We can use trig substitution for b also - I find it easier to solve the square-root problems with trig substitution.

\(\displaystyle \int \dfrac{x }{\sqrt{9 - x^{2}} }dx\) → x = 3 * sin(Θ) & dx = 3 * cos(Θ) dΘ

= \(\displaystyle \displaystyle\int \dfrac{3*sin(\theta)}{\sqrt{9 - 9*sin^{2}(\theta)} }3*cos(\theta) dΘ\)

= \(\displaystyle 3\displaystyle\int sin(\theta) dΘ\)

=-3 * cos(Θ) + C

Now substitute back.....

 

[Jason76]

We can use trig substitution for b also - I find it easier to solve the square-root problems with trig substitution.

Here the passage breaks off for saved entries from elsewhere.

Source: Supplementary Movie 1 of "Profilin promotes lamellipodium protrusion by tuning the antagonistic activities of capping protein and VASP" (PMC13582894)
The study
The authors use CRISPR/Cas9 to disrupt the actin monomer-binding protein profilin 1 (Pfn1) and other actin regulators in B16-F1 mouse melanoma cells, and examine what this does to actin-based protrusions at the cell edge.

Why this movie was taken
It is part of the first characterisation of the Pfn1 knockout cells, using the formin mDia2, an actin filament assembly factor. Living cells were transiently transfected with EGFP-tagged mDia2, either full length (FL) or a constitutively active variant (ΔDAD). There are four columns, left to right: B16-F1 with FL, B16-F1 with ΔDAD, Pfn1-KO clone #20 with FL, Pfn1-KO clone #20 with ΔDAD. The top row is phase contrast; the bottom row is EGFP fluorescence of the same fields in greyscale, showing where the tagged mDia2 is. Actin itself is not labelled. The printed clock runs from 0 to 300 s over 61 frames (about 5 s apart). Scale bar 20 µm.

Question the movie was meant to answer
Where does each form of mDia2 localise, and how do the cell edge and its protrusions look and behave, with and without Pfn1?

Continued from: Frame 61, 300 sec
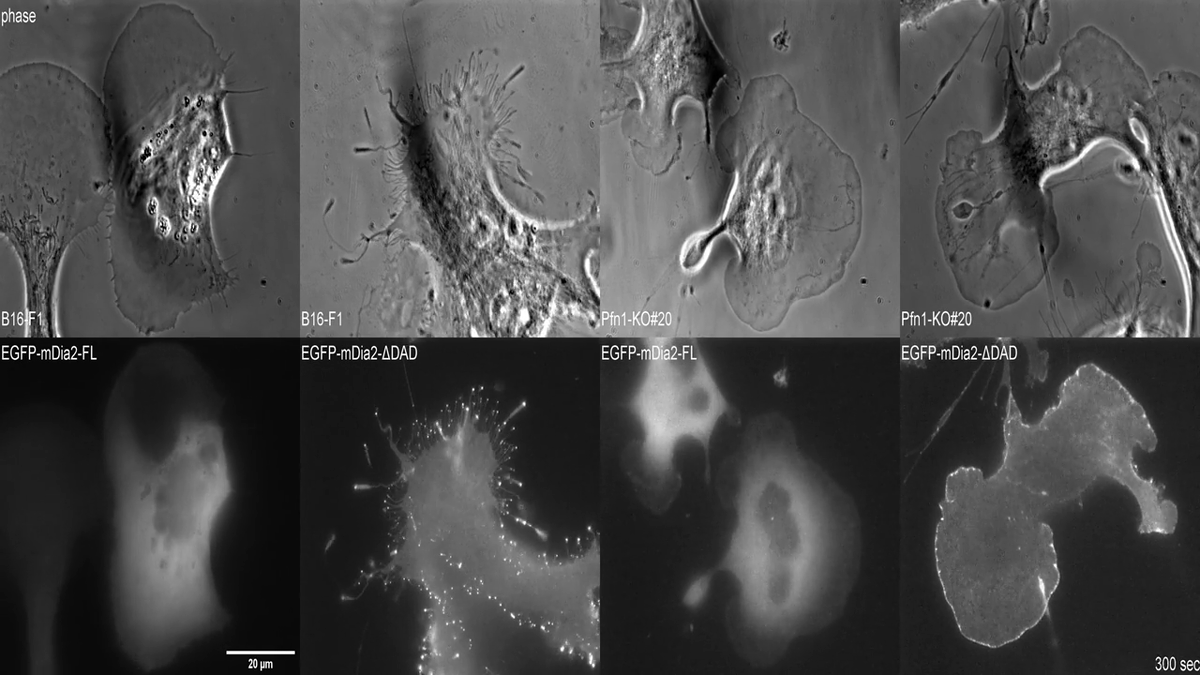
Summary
Full-length mDia2, probably held mostly autoinhibited, remains largely diffuse in both genotypes from 0 to 300 s. ΔDAD lacks the DAD brake. In the B16-F1 cell it stays at the tips of many filopodia, some of them thick clubs on thin stalks, as known for active mDia2 in these cells (PMC2229861). They tilt, swing and partly merge, and some clearly grow: one club pushes its tip from about 6 to 15 µm from its root, roughly 2 µm per minute, while many fine front filopodia hold their tips as the margin behind recedes. In the Pfn1-KO ΔDAD cell, formin lines broad lobes as beads without clear filopodia; the line in the cleft breaks into dots by about 160 s. The free end of its rounder lobe still advances by nearly 2 µm. The B16-F1 full-length lamellipodium advances by 3–6 µm on its free sides, the Pfn1-KO one by 0.3–2.6 µm. Active mDia2 can therefore stay at the membrane without Pfn1, but its protrusive output differs, probably because filament elongation is impaired: in vitro, profilin speeds elongation by mDia2 about tenfold (PMC5969902).

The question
The movie clearly answers localisation for these cells. Full-length mDia2 is mainly cytoplasmic with or without Pfn1, apart from a faint line on a ruffling lobe of a brighter Pfn1-KO neighbour. ΔDAD marks filopodial tips in B16-F1 and a beaded rim in the Pfn1-KO cell, already at 0 s and still at 300 s. Edge behaviour is answered for single cells: growing and swinging filopodia in B16-F1 ΔDAD, a slowly creeping smooth rim in Pfn1-KO ΔDAD, and lamellipodia in both full-length cells, slower without Pfn1. One main cell per condition, one clone and unlabelled actin leave generality and mechanism open here. Rescue is not in this movie; in the study's rescue movie, a Pfn1-KO cell given wild-type profilin shows tip-dotted ΔDAD filopodia, while the cells given polyproline- or actin-binding mutants mostly keep lobed edges.

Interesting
First, the dim B16-F1 neighbour advances roughly 10 µm in 300 s, faster than the brighter full-length cell beside it, and the two meet along a lengthening seam. High mDia2 expression might slow lamellipodia, or the cells may simply differ in polarity. The movement is clear but the cause is very uncertain. Edge speed could be measured against EGFP level in many cells, with EGFP alone as control.

Second, a thick strand spanning the concave side of the Pfn1-KO ΔDAD cell withdraws gradually from one end, visibly by 80–120 s, to a short remnant at 240 s and a rounded one at 300 s, leaving a thin thread. Its contents probably retracted toward the neighbouring side; it did not simply snap. It carries no obvious EGFP, so its owner is unclear, and I see no evidence for a Pfn1 link. Tether retraction could be compared across genotypes with a membrane marker.

Third, rim beads persist on scalloped points, while formin is lost from the cleft. Profilin also slows mDia2 dissociation from barbed ends in vitro (PMC5969902), so retention without Pfn1 may depend more on membrane anchoring than on growing filaments; membrane bending could also shape the points. Confidence is low. FRAP of ΔDAD at rim and filopodial tips, with labelled actin and adhesion markers, could test this.

\(\displaystyle \int \dfrac{x }{\sqrt{9 - x^{2}} }dx\) → x = 3 * sin(Θ) & dx = 3 * cos(Θ) dΘ

= \(\displaystyle \displaystyle\int \dfrac{3*sin(\theta)}{\sqrt{9 - 9*sin^{2}(\theta)} }3*cos(\theta) dΘ\)

= \(\displaystyle 3\displaystyle\int sin(\theta) dΘ\)

=-3 * cos(Θ) + C

Now substitute back.....

But You can't implement the quickie formula (bypassing trig substitution): \(\displaystyle \int \dfrac{du}{\sqrt{a^{2} - u^{2}}} = \sin^{-1} \dfrac{u}{a} + C\) in this case (problem (b)), cause there is no 1 on top.